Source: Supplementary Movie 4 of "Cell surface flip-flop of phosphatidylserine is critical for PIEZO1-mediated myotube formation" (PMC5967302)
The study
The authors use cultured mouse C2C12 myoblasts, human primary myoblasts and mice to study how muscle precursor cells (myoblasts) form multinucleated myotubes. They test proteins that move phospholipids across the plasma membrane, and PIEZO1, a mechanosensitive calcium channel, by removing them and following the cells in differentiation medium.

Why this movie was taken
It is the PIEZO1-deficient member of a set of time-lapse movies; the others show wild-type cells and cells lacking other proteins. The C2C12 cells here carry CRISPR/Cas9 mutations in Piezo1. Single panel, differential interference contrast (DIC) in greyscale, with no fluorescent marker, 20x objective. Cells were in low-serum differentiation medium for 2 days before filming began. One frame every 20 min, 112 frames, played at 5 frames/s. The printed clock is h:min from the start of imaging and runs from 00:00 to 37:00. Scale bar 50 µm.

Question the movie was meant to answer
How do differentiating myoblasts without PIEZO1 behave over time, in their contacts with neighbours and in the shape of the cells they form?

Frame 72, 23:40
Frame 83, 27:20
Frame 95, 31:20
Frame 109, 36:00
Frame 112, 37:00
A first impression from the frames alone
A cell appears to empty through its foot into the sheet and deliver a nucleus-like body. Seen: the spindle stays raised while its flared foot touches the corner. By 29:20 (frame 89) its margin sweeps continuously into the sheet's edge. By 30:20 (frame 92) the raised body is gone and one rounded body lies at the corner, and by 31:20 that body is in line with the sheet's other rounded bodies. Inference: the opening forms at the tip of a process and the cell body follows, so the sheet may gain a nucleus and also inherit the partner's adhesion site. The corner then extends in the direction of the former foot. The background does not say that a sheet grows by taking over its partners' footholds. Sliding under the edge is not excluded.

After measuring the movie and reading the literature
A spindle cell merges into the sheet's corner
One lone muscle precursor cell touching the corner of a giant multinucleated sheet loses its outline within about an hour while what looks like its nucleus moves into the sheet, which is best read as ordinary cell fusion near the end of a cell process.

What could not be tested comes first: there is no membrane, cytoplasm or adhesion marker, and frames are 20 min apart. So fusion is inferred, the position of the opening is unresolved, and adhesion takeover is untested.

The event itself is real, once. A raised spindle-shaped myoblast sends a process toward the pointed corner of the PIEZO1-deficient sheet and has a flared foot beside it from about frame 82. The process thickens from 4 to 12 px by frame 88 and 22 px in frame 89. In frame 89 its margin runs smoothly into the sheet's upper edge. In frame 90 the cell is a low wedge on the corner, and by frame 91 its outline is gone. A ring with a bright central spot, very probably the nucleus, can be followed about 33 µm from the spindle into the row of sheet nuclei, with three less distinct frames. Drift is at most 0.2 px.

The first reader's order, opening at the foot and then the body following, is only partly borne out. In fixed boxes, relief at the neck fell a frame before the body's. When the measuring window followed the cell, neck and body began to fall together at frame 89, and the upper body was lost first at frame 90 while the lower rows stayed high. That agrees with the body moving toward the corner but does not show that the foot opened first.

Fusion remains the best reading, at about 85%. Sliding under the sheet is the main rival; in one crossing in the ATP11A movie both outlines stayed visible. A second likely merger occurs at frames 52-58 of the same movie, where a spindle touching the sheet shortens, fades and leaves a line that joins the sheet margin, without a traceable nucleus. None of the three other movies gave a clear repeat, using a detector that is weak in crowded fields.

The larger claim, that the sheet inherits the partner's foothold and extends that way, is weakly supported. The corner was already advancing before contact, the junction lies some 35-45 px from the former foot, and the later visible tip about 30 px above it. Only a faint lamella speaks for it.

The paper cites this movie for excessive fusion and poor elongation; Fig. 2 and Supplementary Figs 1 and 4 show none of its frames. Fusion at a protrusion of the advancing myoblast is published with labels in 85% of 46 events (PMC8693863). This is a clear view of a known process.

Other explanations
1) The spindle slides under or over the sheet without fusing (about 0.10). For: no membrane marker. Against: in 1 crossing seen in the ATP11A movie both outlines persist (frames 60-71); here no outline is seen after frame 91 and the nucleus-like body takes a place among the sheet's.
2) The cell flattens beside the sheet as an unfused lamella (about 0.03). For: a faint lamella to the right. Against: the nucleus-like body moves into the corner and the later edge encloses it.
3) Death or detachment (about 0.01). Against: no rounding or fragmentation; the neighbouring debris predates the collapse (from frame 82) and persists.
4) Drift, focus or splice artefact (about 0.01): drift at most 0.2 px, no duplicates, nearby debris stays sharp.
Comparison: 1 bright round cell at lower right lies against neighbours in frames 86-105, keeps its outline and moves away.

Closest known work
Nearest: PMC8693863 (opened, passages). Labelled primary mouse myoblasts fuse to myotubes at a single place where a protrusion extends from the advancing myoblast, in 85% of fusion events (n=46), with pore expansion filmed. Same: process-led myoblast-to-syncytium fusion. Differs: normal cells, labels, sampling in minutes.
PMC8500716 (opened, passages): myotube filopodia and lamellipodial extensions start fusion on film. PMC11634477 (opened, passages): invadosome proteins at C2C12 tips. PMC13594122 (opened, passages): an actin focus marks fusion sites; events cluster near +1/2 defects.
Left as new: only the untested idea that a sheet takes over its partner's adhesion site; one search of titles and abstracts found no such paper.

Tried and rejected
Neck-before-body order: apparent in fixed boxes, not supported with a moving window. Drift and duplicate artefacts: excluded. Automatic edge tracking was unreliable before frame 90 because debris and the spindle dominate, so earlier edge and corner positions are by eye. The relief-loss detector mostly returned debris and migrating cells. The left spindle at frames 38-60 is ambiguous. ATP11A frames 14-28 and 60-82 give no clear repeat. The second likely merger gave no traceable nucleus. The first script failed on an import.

_Task requirements_
Since the material above must be kept intact, output it exactly as it is.

_Task solution_
Source: Supplementary Movie 4 of "Cell surface flip-flop of phosphatidylserine is critical for PIEZO1-mediated myotube formation" (PMC5967302)
The study
The authors use cultured mouse C2C12 myoblasts, human primary myoblasts and mice to study how muscle precursor cells (myoblasts) form multinucleated myotubes. They test proteins that move phospholipids across the plasma membrane, and PIEZO1, a mechanosensitive calcium channel, by removing them and following the cells in differentiation medium.

Why this movie was taken
It is the PIEZO1-deficient member of a set of time-lapse movies; the others show wild-type cells and cells lacking other proteins. The C2C12 cells here carry CRISPR/Cas9 mutations in Piezo1. Single panel, differential interference contrast (DIC) in greyscale, with no fluorescent marker, 20x objective. Cells were in low-serum differentiation medium for 2 days before filming began. One frame every 20 min, 112 frames, played at 5 frames/s. The printed clock is h:min from the start of imaging and runs from 00:00 to 37:00. Scale bar 50 µm.

Question the movie was meant to answer
How do differentiating myoblasts without PIEZO1 behave over time, in their contacts with neighbours and in the shape of the cells they form?

Frame 72, 23:40
Frame 83, 27:20
Frame 95, 31:20
Frame 109, 36:00
Frame 112, 37:00
A first impression from the frames alone
A cell appears to empty through its foot into the sheet and deliver a nucleus-like body. Seen: the spindle stays raised while its flared foot touches the corner. By 29:20 (frame 89) its margin sweeps continuously into the sheet's edge. By 30:20 (frame 92) the raised body is gone and one rounded body lies at the corner, and by 31:20 that body is in line with the sheet's other rounded bodies. Inference: the opening forms at the tip of a process and the cell body follows, so the sheet may gain a nucleus and also inherit the partner's adhesion site. The corner then extends in the direction of the former foot. The background does not say that a sheet grows by taking over its partners' footholds. Sliding under the edge is not excluded.

After measuring the movie and reading the literature
A spindle cell merges into the sheet's corner
One lone muscle precursor cell touching the corner of a giant multinucleated sheet loses its outline within about an hour while what looks like its nucleus moves into the sheet, which is best read as ordinary cell fusion near the end of a cell process.

What could not be tested comes first: there is no membrane, cytoplasm or adhesion marker, and frames are 20 min apart. So fusion is inferred, the position of the opening is unresolved, and adhesion takeover is untested.

The event itself is real, once. A raised spindle-shaped myoblast sends a process toward the pointed corner of the PIEZO1-deficient sheet and has a flared foot beside it from about frame 82. The process thickens from 4 to 12 px by frame 88 and 22 px in frame 89. In frame 89 its margin runs smoothly into the sheet's upper edge. In frame 90 the cell is a low wedge on the corner, and by frame 91 its outline is gone. A ring with a bright central spot, very probably the nucleus, can be followed about 33 µm from the spindle into the row of sheet nuclei, with three less distinct frames. Drift is at most 0.2 px.

The first reader's order, opening at the foot and then the body following, is only partly borne out. In fixed boxes, relief at the neck fell a frame before the body's. When the measuring window followed the cell, neck and body began to fall together at frame 89, and the upper body was lost first at frame 90 while the lower rows stayed high. That agrees with the body moving toward the corner but does not show that the foot opened first.

Fusion remains the best reading, at about 85%. Sliding under the sheet is the main rival; in one crossing in the ATP11A movie both outlines stayed visible. A second likely merger occurs at frames 52-58 of the same movie, where a spindle touching the sheet shortens, fades and leaves a line that joins the sheet margin, without a traceable nucleus. None of the three other movies gave a clear repeat, using a detector that is weak in crowded fields.

The larger claim, that the sheet inherits the partner's foothold and extends that way, is weakly supported. The corner was already advancing before contact, the junction lies some 35-45 px from the former foot, and the later visible tip about 30 px above it. Only a faint lamella speaks for it.

The paper cites this movie for excessive fusion and poor elongation; Fig. 2 and Supplementary Figs 1 and 4 show none of its frames. Fusion at a protrusion of the advancing myoblast is published with labels in 85% of 46 events (PMC8693863). This is a clear view of a known process.

Other explanations
1) The spindle slides under or over the sheet without fusing (about 0.10). For: no membrane marker. Against: in 1 crossing seen in the ATP11A movie both outlines persist (frames 60-71); here no outline is seen after frame 91 and the nucleus-like body takes a place among the sheet's.
2) The cell flattens beside the sheet as an unfused lamella (about 0.03). For: a faint lamella to the right. Against: the nucleus-like body moves into the corner and the later edge encloses it.
3) Death or detachment (about 0.01). Against: no rounding or fragmentation; the neighbouring debris predates the collapse (from frame 82) and persists.
4) Drift, focus or splice artefact (about 0.01): drift at most 0.2 px, no duplicates, nearby debris stays sharp.
Comparison: 1 bright round cell at lower right lies against neighbours in frames 86-105, keeps its outline and moves away.

Closest known work
Nearest: PMC8693863 (opened, passages). Labelled primary mouse myoblasts fuse to myotubes at a single place where a protrusion extends from the advancing myoblast, in 85% of fusion events (n=46), with pore expansion filmed. Same: process-led myoblast-to-syncytium fusion. Differs: normal cells, labels, sampling in minutes.
PMC8500716 (opened, passages): myotube filopodia and lamellipodial extensions start fusion on film. PMC11634477 (opened, passages): invadosome proteins at C2C12 tips. PMC13594122 (opened, passages): an actin focus marks fusion sites; events cluster near +1/2 defects.
Left as new: only the untested idea that a sheet takes over its partner's adhesion site; one search of titles and abstracts found no such paper.

Tried and rejected
Neck-before-body order: apparent in fixed boxes, not supported with a moving window. Drift and duplicate artefacts: excluded. Automatic edge tracking was unreliable before frame 90 because debris and the spindle dominate, so earlier edge and corner positions are by eye. The relief-loss detector mostly returned debris and migrating cells. The left spindle at frames 38-60 is ambiguous. ATP11A frames 14-28 and 60-82 give no clear repeat. The second likely merger gave no traceable nucleus. The first script failed on an import.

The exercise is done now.